As a perimenopausal woman myself, I know that one simply does not fully comprehend just how big a change it is until you are going through it yourself. DP certainly does not but he is a man after all. However his sister has gone through menopause so she has experienced it.

I realise that it is not my place to say too much of my own personal opinion and DP’s sister is frankly a nightmare to deal with at the best of times so mostly I keep quiet. But I have made it clear to DP that whilst I am supportive of his niece on a human level, I will not collude in the delusion that she will ever be anything other than biologically female.

what worries me the most is the hormones. We know how they change the body and I cannot fathom how DPs sister isn’t more concerned about what will happen to her biologically female child when the time comes for a woman to go through the biggest hormonal change since puberty.

any advice welcome. TIA

A neutral and supportive conversation with your DP's sister would be to ask if she's found the reddit "r/ftm", especially the many posts there about the effects of testosterone - you yourself should have a good read, if you haven't already. Then you can express that you are concerned for her (your SiL) as you know she's got to be prepared to see her beloved (presumably!) daughter change (get acne, put on weight, grow a beard and learn how to manage an atrophied vagina and an enlarged clitoris).
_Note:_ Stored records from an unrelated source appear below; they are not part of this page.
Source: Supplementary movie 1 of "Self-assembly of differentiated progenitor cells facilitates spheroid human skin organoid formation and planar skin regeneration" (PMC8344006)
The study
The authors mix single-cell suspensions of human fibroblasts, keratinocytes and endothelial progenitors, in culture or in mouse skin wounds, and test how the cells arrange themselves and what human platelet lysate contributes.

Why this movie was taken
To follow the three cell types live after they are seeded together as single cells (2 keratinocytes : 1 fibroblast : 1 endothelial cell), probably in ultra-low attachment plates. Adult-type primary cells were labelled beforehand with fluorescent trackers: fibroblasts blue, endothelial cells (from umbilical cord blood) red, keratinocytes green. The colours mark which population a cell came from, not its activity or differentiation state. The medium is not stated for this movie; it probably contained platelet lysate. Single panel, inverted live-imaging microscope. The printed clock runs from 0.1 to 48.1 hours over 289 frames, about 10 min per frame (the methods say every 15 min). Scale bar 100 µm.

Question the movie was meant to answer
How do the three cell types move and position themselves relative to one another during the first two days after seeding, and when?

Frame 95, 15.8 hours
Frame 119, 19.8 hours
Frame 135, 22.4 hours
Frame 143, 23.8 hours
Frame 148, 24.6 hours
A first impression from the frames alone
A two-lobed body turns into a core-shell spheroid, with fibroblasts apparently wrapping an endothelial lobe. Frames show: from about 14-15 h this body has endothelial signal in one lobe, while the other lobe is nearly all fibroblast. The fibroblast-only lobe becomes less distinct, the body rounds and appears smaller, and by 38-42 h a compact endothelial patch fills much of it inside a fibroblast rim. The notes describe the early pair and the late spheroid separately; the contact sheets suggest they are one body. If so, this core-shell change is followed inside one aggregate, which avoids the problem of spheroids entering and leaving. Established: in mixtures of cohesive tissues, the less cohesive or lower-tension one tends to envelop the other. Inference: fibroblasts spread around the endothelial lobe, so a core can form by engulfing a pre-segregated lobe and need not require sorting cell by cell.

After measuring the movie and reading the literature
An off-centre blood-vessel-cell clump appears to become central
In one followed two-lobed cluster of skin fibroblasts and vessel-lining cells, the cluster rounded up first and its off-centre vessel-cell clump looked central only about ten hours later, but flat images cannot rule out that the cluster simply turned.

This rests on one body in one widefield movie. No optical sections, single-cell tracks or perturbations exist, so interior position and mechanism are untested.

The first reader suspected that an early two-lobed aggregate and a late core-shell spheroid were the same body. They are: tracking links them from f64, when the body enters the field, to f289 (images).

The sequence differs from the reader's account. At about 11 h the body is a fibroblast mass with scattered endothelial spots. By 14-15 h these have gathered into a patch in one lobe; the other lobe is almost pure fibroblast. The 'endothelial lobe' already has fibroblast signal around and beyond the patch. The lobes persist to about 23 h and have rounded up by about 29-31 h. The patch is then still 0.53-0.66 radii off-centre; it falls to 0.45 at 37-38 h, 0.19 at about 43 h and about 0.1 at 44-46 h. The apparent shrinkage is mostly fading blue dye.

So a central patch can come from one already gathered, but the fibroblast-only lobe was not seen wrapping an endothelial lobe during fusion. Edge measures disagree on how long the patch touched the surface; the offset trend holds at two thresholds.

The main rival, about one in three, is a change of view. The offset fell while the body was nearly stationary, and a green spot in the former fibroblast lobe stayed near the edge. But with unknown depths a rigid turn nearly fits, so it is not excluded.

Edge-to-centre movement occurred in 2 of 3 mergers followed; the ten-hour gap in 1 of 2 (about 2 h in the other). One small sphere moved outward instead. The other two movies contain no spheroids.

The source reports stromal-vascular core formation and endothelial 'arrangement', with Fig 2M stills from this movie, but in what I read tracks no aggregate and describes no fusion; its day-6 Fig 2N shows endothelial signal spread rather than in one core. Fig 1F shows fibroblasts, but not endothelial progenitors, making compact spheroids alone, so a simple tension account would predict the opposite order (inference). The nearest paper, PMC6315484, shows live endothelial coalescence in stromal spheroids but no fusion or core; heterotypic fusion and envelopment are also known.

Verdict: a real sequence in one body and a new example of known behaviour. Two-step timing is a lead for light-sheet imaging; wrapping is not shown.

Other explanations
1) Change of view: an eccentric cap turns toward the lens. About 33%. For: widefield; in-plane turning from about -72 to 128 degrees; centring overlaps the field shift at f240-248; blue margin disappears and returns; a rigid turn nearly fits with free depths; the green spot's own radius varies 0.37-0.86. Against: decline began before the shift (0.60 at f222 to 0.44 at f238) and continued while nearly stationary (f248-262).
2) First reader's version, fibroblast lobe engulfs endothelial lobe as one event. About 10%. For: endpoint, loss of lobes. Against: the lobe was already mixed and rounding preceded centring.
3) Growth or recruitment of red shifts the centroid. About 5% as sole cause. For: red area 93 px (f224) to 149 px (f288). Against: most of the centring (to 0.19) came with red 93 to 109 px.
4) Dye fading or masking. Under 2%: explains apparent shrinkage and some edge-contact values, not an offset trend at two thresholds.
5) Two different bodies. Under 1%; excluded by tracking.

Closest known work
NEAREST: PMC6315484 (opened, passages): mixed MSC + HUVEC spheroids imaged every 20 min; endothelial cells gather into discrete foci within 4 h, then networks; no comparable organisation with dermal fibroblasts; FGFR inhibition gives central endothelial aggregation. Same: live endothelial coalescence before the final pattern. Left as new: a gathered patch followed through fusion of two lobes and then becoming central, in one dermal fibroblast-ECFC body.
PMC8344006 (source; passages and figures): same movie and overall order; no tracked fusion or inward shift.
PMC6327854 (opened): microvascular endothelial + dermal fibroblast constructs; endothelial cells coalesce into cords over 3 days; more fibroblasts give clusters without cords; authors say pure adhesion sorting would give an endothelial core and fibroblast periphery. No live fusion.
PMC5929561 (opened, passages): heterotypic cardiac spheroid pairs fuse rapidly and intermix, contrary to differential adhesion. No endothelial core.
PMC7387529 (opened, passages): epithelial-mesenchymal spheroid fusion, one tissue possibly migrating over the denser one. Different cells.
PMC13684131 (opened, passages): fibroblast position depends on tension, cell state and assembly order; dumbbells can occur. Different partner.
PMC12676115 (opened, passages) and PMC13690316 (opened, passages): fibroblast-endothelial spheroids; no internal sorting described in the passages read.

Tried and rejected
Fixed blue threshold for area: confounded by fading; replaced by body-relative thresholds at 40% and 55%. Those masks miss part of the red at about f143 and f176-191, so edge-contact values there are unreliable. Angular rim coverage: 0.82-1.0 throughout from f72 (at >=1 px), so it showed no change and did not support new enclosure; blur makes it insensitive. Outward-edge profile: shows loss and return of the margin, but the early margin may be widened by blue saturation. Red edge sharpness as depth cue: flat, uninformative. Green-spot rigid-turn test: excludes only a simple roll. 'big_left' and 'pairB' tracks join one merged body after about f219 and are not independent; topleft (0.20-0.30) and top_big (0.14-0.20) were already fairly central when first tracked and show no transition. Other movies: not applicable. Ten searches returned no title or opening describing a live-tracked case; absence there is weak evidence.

And you can see that this may well be very hard for her. And make sure you drop into your message/conversation that you've learnt which of the effects are not reversible (find out, if you haven't already). If DP's sister hasn't yet done her research, it'll be one hell of an eye-opener. It's up to her to talk to her daughter about whether they're fully informed about the reality. Reddit "r/ftm" is first-hand experiences, not a medical website couching everything in neutral language. The posters thereon are talking about their struggles. DP should be sat down to read it too. The family ought to know the intimate bodily details of how hard this is going to be. No-one can turn on you or badmouth you for suggesting consulting an F-to-M resource!

busybusybusy2015 · 03/11/2025 19:52

busybusybusy2015 · 03/11/2025 17:32

A neutral and supportive conversation with your DP's sister would be to ask if she's found the reddit "r/ftm", especially the many posts there about the effects of testosterone - you yourself should have a good read, if you haven't already. Then you can express that you are concerned for her (your SiL) as you know she's got to be prepared to see her beloved (presumably!) daughter change (get acne, put on weight, grow a beard and learn how to manage an atrophied vagina and an enlarged clitoris). And you can see that this may well be very hard for her. And make sure you drop into your message/conversation that you've learnt which of the effects are not reversible (find out, if you haven't already). If DP's sister hasn't yet done her research, it'll be one hell of an eye-opener. It's up to her to talk to her daughter about whether they're fully informed about the reality. Reddit "r/ftm" is first-hand experiences, not a medical website couching everything in neutral language. The posters thereon are talking about their struggles. DP should be sat down to read it too. The family ought to know the intimate bodily details of how hard this is going to be. No-one can turn on you or badmouth you for suggesting consulting an F-to-M resource!

Should have said, if you're not familiar with reddit, once you're into r/ftm, type "testosterone" into the search bar.